## [What the exercise asks]
Across all entries below, how many lines include "recording"? Only the number, please.

_ _ _

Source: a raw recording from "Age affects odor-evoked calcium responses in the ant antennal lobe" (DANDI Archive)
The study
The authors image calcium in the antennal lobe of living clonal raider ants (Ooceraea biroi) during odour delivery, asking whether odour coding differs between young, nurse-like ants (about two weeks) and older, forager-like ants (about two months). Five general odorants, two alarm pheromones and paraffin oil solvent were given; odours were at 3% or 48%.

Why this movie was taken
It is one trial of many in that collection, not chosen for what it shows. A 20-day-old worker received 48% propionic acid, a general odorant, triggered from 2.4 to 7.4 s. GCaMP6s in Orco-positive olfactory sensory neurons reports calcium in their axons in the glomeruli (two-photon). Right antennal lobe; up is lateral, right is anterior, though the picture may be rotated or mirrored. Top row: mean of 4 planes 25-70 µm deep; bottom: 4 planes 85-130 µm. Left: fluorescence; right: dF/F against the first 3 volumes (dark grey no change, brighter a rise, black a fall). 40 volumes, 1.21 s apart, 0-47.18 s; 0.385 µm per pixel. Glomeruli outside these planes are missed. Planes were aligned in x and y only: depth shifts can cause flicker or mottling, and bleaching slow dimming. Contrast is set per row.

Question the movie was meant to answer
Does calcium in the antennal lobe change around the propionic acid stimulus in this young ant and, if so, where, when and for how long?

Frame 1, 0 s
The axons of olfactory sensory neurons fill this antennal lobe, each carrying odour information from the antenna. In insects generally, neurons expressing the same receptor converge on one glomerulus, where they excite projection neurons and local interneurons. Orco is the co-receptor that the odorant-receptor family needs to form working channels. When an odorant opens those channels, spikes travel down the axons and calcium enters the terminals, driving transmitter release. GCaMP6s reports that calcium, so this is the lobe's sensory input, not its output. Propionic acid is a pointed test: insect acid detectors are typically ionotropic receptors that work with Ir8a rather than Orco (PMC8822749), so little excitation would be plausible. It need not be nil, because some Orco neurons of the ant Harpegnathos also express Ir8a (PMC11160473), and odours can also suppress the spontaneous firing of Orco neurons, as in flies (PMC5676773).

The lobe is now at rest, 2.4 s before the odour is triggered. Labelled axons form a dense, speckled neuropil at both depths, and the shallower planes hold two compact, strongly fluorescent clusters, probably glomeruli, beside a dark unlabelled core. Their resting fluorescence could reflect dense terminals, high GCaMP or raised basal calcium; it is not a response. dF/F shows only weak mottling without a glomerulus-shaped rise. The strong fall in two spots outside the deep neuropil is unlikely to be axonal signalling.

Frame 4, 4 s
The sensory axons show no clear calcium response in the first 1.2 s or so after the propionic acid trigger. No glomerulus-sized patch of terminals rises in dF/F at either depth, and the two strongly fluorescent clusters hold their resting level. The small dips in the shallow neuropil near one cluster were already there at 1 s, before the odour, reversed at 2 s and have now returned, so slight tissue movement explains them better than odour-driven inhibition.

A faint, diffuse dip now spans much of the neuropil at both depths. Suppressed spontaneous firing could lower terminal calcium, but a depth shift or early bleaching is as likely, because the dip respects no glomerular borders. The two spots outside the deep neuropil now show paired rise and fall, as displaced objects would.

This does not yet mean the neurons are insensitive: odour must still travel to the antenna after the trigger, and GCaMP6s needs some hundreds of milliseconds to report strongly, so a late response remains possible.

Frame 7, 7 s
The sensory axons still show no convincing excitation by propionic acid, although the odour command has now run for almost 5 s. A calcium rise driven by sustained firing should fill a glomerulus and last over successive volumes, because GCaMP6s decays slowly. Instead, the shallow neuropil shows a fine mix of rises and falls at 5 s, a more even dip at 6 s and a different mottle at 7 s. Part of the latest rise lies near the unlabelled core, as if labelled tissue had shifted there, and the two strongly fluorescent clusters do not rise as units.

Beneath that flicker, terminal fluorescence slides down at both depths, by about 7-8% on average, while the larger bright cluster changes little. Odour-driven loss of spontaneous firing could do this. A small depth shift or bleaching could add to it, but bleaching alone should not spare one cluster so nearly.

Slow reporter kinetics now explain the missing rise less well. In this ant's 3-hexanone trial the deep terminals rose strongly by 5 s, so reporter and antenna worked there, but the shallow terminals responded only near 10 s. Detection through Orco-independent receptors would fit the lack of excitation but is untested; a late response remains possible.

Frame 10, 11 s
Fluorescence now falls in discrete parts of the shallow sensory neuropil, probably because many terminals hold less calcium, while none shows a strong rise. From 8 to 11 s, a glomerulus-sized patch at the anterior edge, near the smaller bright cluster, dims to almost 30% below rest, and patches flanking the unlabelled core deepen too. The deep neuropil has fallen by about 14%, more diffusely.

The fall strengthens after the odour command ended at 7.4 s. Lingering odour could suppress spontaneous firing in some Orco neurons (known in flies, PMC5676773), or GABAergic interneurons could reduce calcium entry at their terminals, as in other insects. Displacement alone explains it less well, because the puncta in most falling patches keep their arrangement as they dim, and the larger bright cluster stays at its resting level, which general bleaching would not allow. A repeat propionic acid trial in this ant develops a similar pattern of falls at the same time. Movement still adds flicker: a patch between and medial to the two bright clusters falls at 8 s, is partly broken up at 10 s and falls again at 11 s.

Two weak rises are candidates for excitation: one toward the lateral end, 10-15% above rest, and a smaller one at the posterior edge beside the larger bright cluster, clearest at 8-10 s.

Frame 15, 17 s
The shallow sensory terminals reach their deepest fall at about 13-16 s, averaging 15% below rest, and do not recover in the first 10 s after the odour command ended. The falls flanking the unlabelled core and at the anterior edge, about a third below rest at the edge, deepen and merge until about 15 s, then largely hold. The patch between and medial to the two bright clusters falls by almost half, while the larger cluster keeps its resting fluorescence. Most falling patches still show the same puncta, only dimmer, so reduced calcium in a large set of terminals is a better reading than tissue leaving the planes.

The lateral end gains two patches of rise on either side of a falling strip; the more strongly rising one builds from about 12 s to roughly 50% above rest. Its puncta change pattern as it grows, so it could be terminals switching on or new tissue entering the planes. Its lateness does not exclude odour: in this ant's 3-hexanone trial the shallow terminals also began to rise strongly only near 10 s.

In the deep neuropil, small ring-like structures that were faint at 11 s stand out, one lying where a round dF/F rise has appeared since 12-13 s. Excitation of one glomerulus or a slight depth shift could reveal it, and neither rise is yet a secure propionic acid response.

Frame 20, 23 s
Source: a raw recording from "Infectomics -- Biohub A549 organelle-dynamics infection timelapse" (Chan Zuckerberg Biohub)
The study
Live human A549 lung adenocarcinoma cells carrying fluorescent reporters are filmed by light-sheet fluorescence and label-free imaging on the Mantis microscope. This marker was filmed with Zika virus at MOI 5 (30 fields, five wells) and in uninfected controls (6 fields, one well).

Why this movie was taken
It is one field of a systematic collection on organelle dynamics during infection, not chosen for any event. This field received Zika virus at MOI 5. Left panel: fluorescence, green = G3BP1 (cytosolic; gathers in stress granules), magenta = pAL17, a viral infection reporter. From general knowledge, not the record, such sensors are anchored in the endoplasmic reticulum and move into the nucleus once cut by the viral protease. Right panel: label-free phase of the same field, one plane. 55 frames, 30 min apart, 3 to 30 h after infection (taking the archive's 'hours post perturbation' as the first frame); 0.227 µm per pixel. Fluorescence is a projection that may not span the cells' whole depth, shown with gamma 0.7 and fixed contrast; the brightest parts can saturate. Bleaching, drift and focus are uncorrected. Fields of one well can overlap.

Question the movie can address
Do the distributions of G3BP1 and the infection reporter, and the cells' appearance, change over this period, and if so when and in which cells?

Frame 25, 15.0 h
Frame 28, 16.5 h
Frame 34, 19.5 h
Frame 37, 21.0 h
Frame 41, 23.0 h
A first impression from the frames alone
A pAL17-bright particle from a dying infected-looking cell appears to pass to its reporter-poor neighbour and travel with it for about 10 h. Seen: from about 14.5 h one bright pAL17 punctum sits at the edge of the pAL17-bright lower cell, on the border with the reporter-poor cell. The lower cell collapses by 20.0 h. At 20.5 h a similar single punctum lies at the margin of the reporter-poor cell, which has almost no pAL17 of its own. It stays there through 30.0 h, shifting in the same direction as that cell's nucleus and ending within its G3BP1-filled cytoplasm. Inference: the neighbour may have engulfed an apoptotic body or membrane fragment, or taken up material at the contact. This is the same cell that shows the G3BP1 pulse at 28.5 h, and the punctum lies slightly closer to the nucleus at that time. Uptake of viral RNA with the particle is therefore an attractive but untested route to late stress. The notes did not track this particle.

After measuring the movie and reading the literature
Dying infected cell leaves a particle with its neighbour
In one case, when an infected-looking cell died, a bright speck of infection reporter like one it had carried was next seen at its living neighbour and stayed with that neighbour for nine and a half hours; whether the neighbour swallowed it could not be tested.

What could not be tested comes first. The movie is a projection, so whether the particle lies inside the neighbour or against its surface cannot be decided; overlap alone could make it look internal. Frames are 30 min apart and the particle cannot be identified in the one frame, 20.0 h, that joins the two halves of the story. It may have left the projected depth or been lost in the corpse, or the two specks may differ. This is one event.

_ _ _

## [Response for this exercise]
2